Psicoanalíticamente el ‘ello’ tiene que ver con la conducta instintiva, lo pulsional, algo que existe atávicamente en nuestra conducta simplemente por pertenecer a la especie humana, el conjunto de deseos que están en nuestra naturaleza. Esto no está dentro del campo de nuestra subjetividad, es anterior a ella, no se puede construir, es marca de fábrica. El yo y el superyo sí se construyen; forman parte de nuestra subjetividad, tienen que ver con el desarrollo y la modulación de ese deseo que expresa el ello, la administración de esos deseos, la de la frustración si no son satisfechos (el yo) y los frenos inhibitorios (aquí está el superyo) que ponen límite al deseo controlándolo o incluso censurándolo.
Entre el sentimiento de pertenencia y la estructura yoica/superyoica se construye la identidad.

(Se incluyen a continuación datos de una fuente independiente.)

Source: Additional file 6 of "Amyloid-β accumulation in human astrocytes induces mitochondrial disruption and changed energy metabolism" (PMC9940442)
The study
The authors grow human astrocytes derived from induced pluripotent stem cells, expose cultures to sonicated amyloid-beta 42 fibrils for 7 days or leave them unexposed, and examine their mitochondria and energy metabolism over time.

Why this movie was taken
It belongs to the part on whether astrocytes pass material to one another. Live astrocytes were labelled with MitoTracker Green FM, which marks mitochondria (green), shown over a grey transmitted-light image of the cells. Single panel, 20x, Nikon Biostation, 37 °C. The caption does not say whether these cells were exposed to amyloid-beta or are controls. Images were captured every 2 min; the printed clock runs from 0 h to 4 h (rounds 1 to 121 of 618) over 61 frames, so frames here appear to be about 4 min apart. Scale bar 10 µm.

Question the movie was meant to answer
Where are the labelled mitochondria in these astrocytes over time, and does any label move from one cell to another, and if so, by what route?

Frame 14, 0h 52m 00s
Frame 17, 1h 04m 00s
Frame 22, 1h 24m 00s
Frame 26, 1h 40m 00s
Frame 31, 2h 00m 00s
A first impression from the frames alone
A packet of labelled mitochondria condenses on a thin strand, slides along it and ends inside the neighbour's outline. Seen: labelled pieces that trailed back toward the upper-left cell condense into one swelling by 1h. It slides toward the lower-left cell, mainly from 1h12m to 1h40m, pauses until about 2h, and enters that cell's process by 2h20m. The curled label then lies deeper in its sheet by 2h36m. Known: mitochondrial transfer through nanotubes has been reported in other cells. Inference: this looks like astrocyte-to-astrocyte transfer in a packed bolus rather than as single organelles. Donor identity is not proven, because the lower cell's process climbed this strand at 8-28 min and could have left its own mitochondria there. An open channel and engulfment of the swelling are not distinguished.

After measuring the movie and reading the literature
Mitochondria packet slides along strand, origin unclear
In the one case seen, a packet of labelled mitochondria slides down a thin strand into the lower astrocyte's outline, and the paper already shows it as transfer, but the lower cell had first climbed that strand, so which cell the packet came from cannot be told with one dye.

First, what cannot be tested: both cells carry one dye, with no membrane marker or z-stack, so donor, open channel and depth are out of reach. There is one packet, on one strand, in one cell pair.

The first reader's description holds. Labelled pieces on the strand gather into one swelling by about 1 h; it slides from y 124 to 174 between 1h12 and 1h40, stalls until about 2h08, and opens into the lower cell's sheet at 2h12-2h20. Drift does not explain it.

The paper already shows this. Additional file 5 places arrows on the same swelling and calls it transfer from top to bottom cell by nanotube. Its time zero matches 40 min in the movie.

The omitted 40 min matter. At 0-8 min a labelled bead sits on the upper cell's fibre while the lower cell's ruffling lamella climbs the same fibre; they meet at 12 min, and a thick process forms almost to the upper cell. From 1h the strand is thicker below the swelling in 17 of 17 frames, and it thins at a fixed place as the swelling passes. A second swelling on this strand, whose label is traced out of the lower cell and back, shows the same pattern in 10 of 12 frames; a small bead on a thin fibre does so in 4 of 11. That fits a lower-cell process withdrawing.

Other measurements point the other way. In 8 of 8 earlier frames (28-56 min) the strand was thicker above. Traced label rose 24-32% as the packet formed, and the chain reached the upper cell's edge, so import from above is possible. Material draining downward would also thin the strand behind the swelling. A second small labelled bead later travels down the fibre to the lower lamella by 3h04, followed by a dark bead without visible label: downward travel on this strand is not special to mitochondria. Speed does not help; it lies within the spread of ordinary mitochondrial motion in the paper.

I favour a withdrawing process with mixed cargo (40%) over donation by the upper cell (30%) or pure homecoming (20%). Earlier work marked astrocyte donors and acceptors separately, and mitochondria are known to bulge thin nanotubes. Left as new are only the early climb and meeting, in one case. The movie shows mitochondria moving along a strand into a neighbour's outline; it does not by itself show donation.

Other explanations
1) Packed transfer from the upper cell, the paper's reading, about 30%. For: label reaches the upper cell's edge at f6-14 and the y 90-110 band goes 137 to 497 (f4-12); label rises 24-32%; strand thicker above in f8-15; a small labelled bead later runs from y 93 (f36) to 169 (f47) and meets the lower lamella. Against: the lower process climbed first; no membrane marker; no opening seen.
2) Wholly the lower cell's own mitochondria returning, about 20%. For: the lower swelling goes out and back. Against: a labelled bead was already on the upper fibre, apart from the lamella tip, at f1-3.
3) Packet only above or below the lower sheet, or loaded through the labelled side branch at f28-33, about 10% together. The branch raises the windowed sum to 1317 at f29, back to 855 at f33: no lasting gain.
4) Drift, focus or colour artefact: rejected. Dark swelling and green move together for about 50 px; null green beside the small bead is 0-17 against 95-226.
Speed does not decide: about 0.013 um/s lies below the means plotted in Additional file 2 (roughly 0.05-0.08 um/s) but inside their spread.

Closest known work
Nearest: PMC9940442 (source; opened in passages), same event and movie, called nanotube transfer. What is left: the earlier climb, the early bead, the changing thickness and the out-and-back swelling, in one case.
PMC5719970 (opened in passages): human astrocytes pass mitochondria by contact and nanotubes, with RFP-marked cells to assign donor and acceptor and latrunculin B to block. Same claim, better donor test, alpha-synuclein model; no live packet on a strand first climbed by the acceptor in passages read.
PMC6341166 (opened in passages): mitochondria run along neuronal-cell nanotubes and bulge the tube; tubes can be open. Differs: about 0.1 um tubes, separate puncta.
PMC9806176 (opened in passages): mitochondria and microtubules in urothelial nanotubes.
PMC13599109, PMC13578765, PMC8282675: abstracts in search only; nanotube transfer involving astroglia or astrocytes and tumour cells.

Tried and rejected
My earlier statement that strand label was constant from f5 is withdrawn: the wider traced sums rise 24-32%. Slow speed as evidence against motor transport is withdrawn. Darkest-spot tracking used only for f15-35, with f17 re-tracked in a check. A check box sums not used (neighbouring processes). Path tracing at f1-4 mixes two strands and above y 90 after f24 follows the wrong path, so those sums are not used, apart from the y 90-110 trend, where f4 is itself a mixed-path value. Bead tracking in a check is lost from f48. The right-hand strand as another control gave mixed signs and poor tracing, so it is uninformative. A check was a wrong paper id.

¿Pero entonces, solo estamos construidos desde el atavismo que representa el temperamento que nos impulsa a responder de manera particular antes los estímulos, simplemente como una respuesta desde adentro hacia afuera o hay algo más? Por supuesto que hay algo más, algo tan importante que puede formatearnos de tal manera que puede inclusive anular algunas de nuestras respuesta naturales. Esto tiene que ver con lo que el antropólogo Roger Bartra llama el exo-cerebro, y es nada menos que la cultura.
La cultura que nos es transmitida de manera imperceptible pero intensa por parte de nuestros criadores, sean o no nuestros progenitores. Ellos son los que nos muestran los límites al deseo, la ley, los que nos acompañan y nos generan nuestras primeras frustraciones y muchas otras sucesivas, nos producen los microtraumas que cumplen una función educativa, y también nos enseñan el afecto.
A la vez que establecen un vínculo con nosotros, nos muestran modelos vinculares con los otros integrantes de la comunidad que quedan registrados en nuestra subjetividad como significantes. Estos significantes son nuestro arsenal simbólico para enfrentar la interacción con la realidad externa a nosotros, la realidad general a todos.
Cuando experimentamos una vivencia que no tiene significantes previos y ocupa todo nuestro espacio psíquico, esta experiencia que ingresa a nosotros desde la i-rrealidad, no tiene como ubicarse en nuestro archivo simbólico emocional y toma símbolos prestados; esto constituye el trauma. Pero eso será tema de otra columna.